不认识?你被大卸八块,下油锅炸,化成黑灰,我都认得出来!但她还是紧抿着嘴不语。
“没关系!我可以解释的。记不记得七年前在土耳其的特洛伊?翡冷翠?甚至格拉斯哥?你在格拉斯哥住了五个月,冰岛……”
若茴有气无力地打断他的话,不耐烦地承认。“我记得你。你是金先生!或者我该称呼你广崎日一。你不是去非洲了吗?”
“没错,不到五个月,我和该组织约定五年的期约便截止,解约后,做了一些研究及技术移转就跟着英协转往东非,后来因为我义父去世,在日本待了一年,才回到台湾。”
他淡淡的解释着那年的去向。
“哦!”若茴根本不在乎。当年她很在乎的,现在呢?她一点都不在乎了!原来她回国后,寄给他的信都石沉大海,而他也不曾主动联络或写信给她过。他甚至连她怀孕、流产的消息都不知道。这又有什么好讲的?以他游戏人生的轻慢态度,即便是得知消息,又能如何?他们根本是两个陌生人,没有过去与未来,没有羁绊与牵累,就算曾在异乡同住五个月彼此照顾,也无法改变这点事实。
“你目前在大学教书?”
“嗯!”
“非常适合你。
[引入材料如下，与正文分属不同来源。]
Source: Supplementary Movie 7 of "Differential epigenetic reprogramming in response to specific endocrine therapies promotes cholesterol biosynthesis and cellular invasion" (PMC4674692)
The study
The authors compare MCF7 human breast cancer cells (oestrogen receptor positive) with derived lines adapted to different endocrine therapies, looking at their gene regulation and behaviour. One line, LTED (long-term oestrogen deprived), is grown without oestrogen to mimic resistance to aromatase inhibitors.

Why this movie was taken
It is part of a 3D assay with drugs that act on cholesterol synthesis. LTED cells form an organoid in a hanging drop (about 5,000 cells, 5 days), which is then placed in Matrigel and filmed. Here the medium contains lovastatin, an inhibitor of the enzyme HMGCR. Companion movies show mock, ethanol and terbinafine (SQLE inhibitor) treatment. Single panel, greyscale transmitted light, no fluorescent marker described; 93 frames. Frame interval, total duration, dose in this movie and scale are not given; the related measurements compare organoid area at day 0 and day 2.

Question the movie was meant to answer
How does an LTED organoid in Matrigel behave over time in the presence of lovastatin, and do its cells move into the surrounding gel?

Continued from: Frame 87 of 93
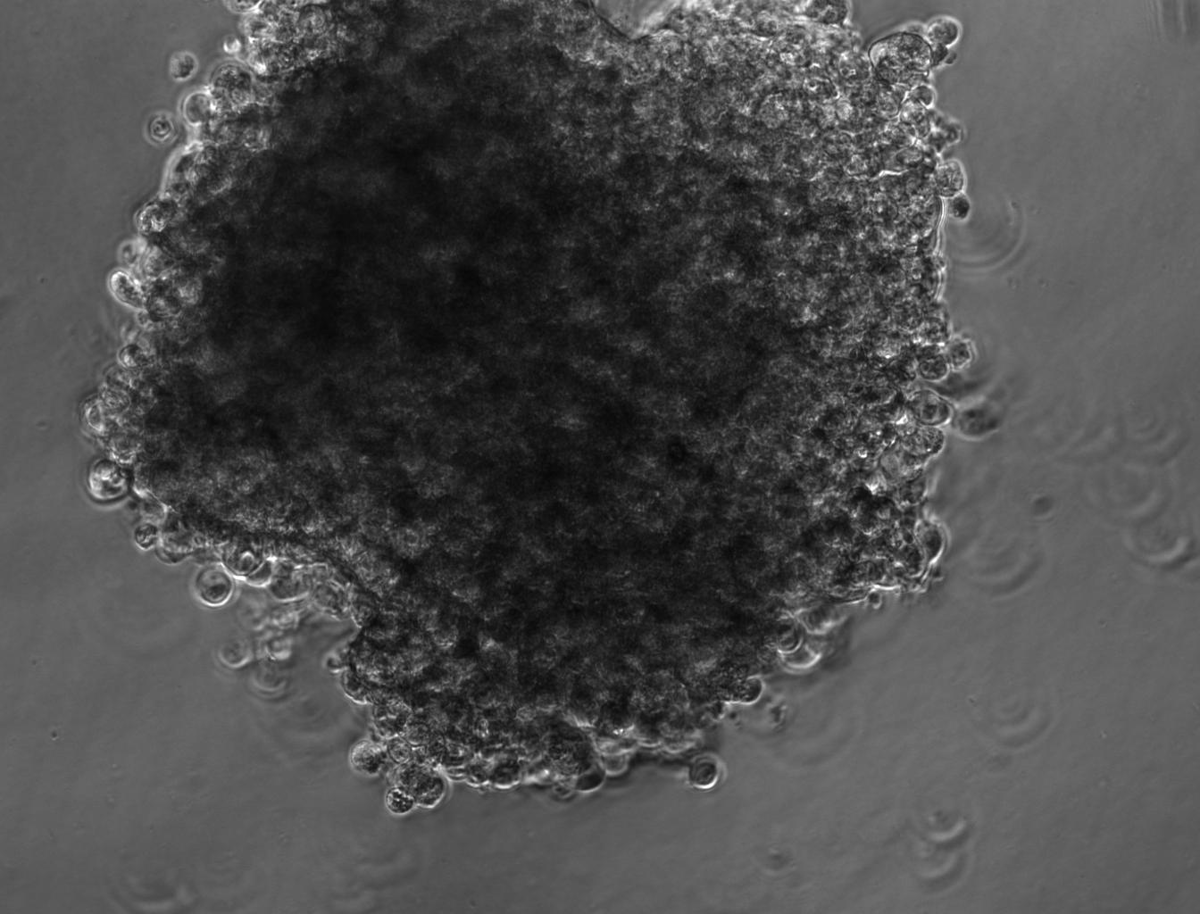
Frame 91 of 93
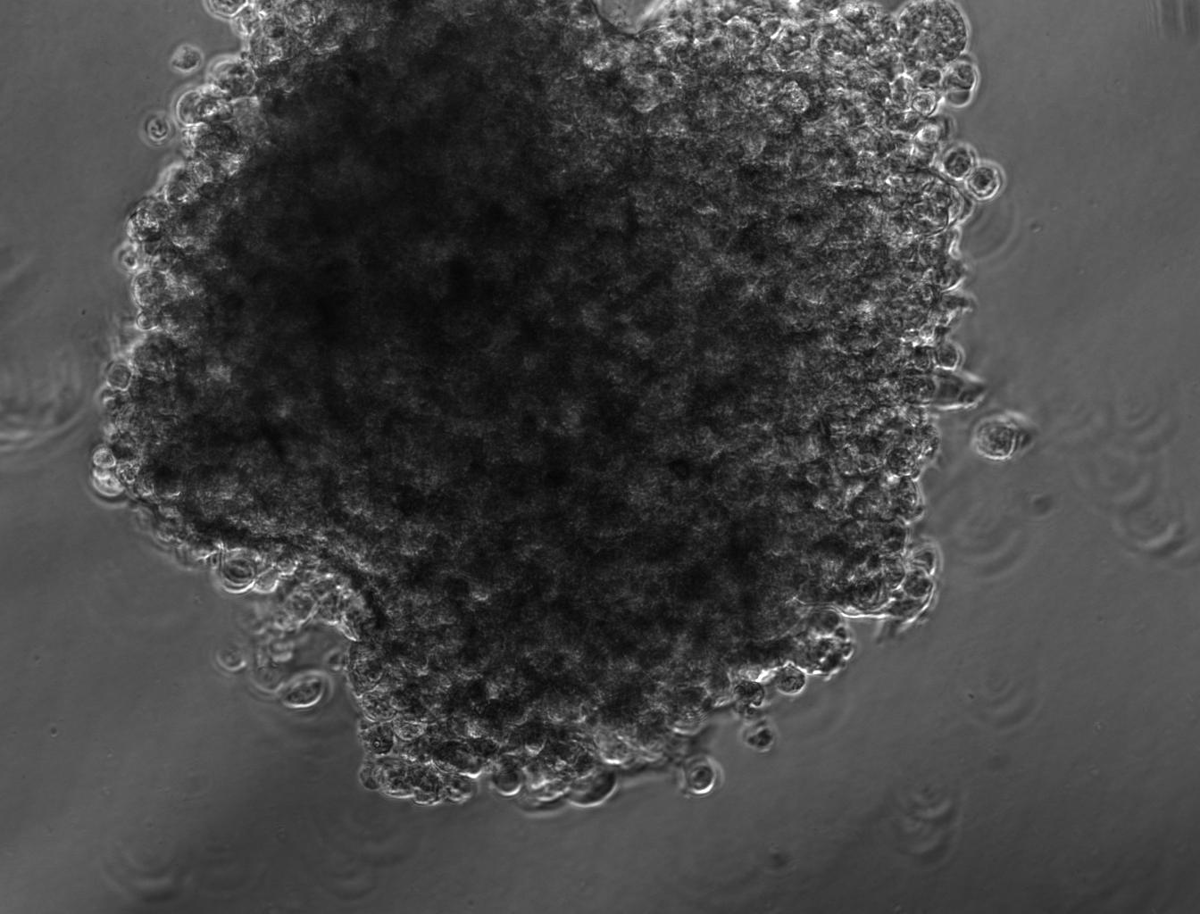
The organoid is still trading cells at its rim, but release now shows more clearly than recapture. The blurred cell beside the right flank slides outward, comes into focus by frame 89 as a lumpy oval body, and then stays about a cell diameter out. The granular cell just above it remains against the bulging rim, so contact or gel confinement may still hold that one. An oval cell also comes to stand off the lower-left hollow from about frame 88. Neither freed cell shows a sustained leading process, so loss of cadherin contact, extrusion or short amoeboid movement all fit better than mesenchymal invasion.

Below the lower-right corner, a ragged group juts out at frames 89–90, then settles into a beaded row, leaving one small dark cell outside, possibly dying. The lower-pole buds likewise merge into a compact edge, so residual adhesion and contractility probably still restrain much of the rim. A tapered projection about a cell long points out from the right flank from frame 89 and is still there; it may be a short protrusion or a stretched remnant, and it carries no followers. Overall span barely changes, and lovastatin's contribution remains unresolved.

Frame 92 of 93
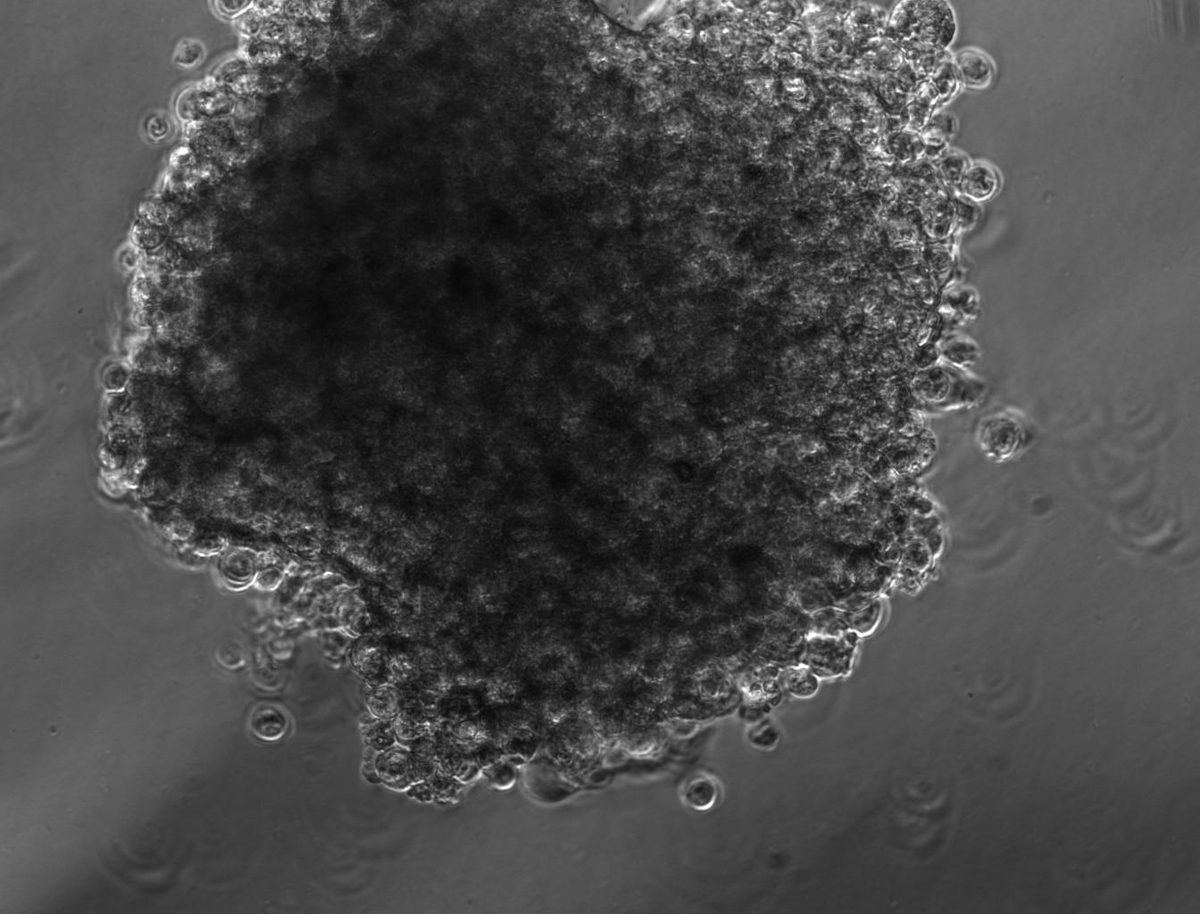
The organoid is letting single cells go at some points of its rim while closing up at others. Off the lower-left hollow, the oval cell appears to round up and shift outward by about a cell diameter in one frame, assuming it is the same cell. The round cell beyond the lower pole also moves slightly farther out. Moving as a rounded cell would fit amoeboid movement or passive displacement after cadherin contacts fail, better than integrin-based mesenchymal crawling. The lumpy oval cell off the right flank and the small dark cell stay put, so release does not by itself lead to travel.

At the lower-right corner, rounded cells fill the step in the margin and the ragged edge becomes a smoother, curved row, consistent with residual adhesion and tension. Round cells now bulge along the middle of the right flank, where the short tapered projection persists without lengthening. Overall span hardly changes and no multicellular strand forms, so there is still no sustained invasion to attribute to, or set against, lovastatin.

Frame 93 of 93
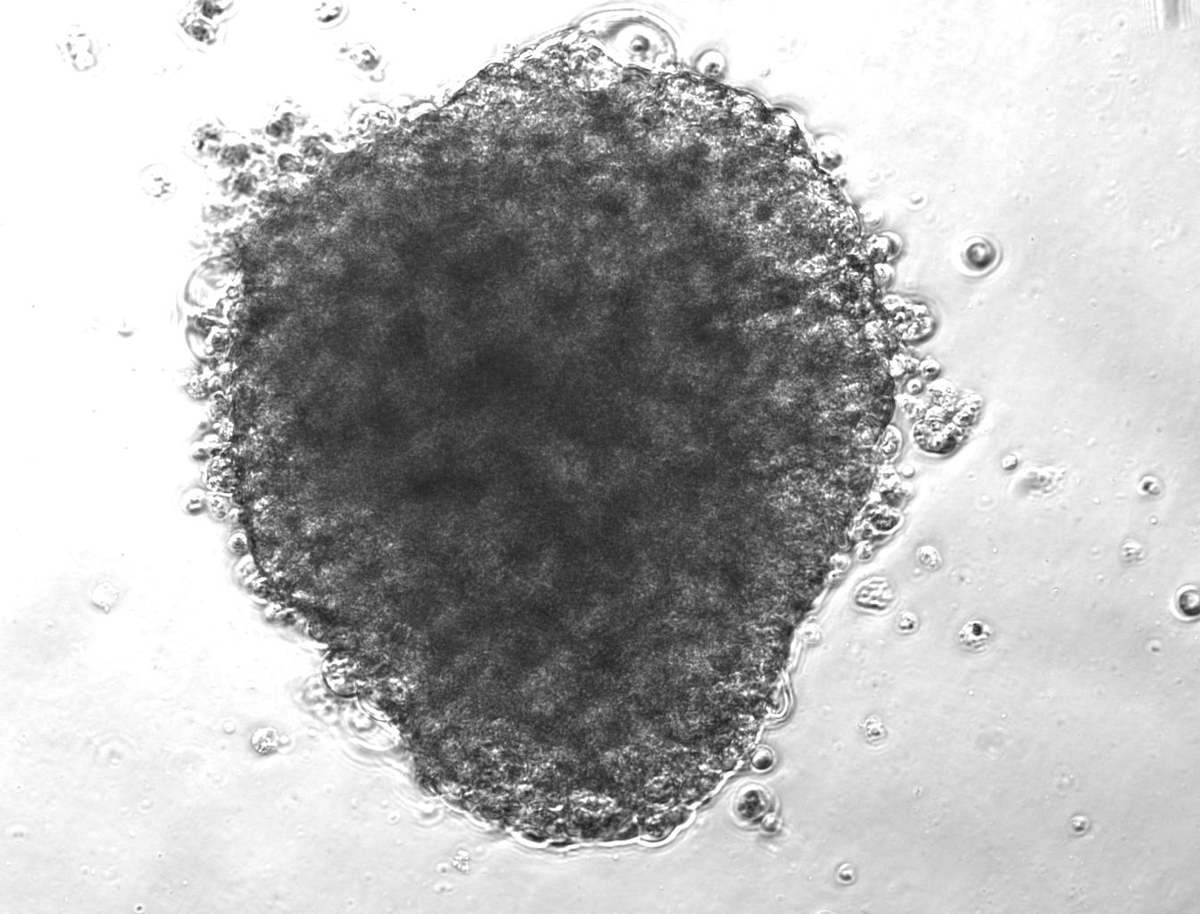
The organoid has almost certainly not changed this way: the movie returns to an image from its start. In a single frame the beaded rim is replaced by the original pear shape, the domed vesicles on the top and lower-right margin, the shoulder clump and the loose cells beyond the right flank, along with the bright starting illumination. Living tissue would not re-create those same structures together. The body is slightly taller here than in frame 1, as frame 1 was than frame 2, so this is probably a moment just before the series opened, with compaction already beginning. The ethanol movie also ends on a starting image.

The reset allows a start-to-end comparison. By frame 92 the organoid was roughly a quarter wider than at the start and covered about 30% more area, even with its upper edge out of the field; small steps between notes hid this spread. Loosened adhesion, flattening or growth could contribute, though LTED spheroids elsewhere invaded Matrigel by active movement rather than division [PMC6509342]. In lovastatin the front was blunt and rounded, with only brief or short projections. Mock and ethanol organoids also compact and then spread, but end with tapered points on their rims. One organoid per condition cannot show that lovastatin made that difference.

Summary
LTED cells form a cohesive organoid whose shape probably reflects a balance between cadherin adhesion, actomyosin tension and the resisting gel. No clock is visible, so times are frame numbers. From frames 1 to 9 the organoid compacted from a pear to a near-circle: its long axis shortened by nearly a fifth, with less change in width, and loose cells on all sides came inward, nearer ones farther, so the gel was probably drawn in. Compaction had largely stopped by about frame 13, while surface domes formed and vanished. By frame 35 the organoid was bulging outward, first on the upper flanks, pushing loose cells beyond the right flank back out, and by 47 it carried blunt multicellular lobes. From about frame 52 rim cells rounded and separated; large clear spheres swelled and ruptured (50–61). Some cells were released and some touched the rim again, while the organoid widened until, by frame 92, it was about a quarter wider than at the start and covered about 30% more area. Frame 93 is probably an out-of-sequence image from just before frame 1, not a biological reversal.

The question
In lovastatin, the organoid first compacts, then spreads outward as a lobed, beaded front (35–92), so its cells do move into space previously outside its edge. I saw no sustained strands; detached cells were mostly round or oval and stayed close (66–92), and pointed projections were brief (81) or short and alone (89–92). This is limited, blunt expansion, and active invasion by individual cells is not shown. The companion movies help. Mock and ethanol organoids also compact by roughly 18% and then spread with partly beaded rims, so neither step is a lovastatin effect, and expansion in lovastatin does not start clearly later. By frame 91 visible area had grown to about 1.6 times its minimum in lovastatin, 2.05 in mock and 1.75 in ethanol; the controls also grew tapered points, multicellular in mock. That fits partial restraint of leading protrusions, but it is one organoid per condition, the lovastatin one started larger, and all outgrow the field. Flattening, growth or extrusion of dying cells could contribute, although LTED spheroids elsewhere invaded Matrigel by active movement without division [PMC6509342]. Dose and timing are unknown.

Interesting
First, compaction precedes expansion, in the controls too. Projected area falls by roughly a fifth, so a day 0 to day 2 comparison could hide part of the later spread. Compaction with inward matrix movement also precedes invasion in MDA-MB-231 spheroids [PMC13768457]. I am confident of the shape change, less of its cause. Measure area continuously and in 3D, embed beads to map gel displacement, and add blebbistatin to test actomyosin.

Second, smooth, concave edges persist at the top and lower left between bulging lobes (52, 82). They may be tension-bearing cell sheets or places where the gel resists. The mock organoid has similar edges, so they are not a drug effect. Image E-cadherin, F-actin, phospho-myosin and laminin, then cut an edge by laser and measure recoil.

Third, the lovastatin rim lacks the tapered multicellular points seen in mock. Lost prenylation of Rho and Rac, lower membrane cholesterol, which restrains breast spheroid invasion when depleted chemically [PMC10782689], or early death could explain this; my confidence in any one is low. MCF-7 cells resist atorvastatin and simvastatin by raising HMGCR [PMC6349912], yet lovastatin can trigger their apoptosis [PMC6991643]. Score leading points in many organoids, combine nuclear tracking with a caspase or membrane-integrity dye, and test rescue with mevalonate, geranylgeranyl pyrophosphate or cholesterol, alongside vehicle.

”他们相处时一向是针锋相对,此时她却像个蚌壳似地闷不作声。
若茴生气地扭头看他。他凭什么在此对她大放厥词,说这些狗屁不通的废话?!
“干你何事!”
“太好了!你有反应了!”
“你要反应?好,我就给你。”若茴倏然起身,抓过了水杯便往他身上一泼。“金先生,我们后会无期。”她将皮包一拎,抓出了两张百元的钞票丢在桌上,然后冲出了大门。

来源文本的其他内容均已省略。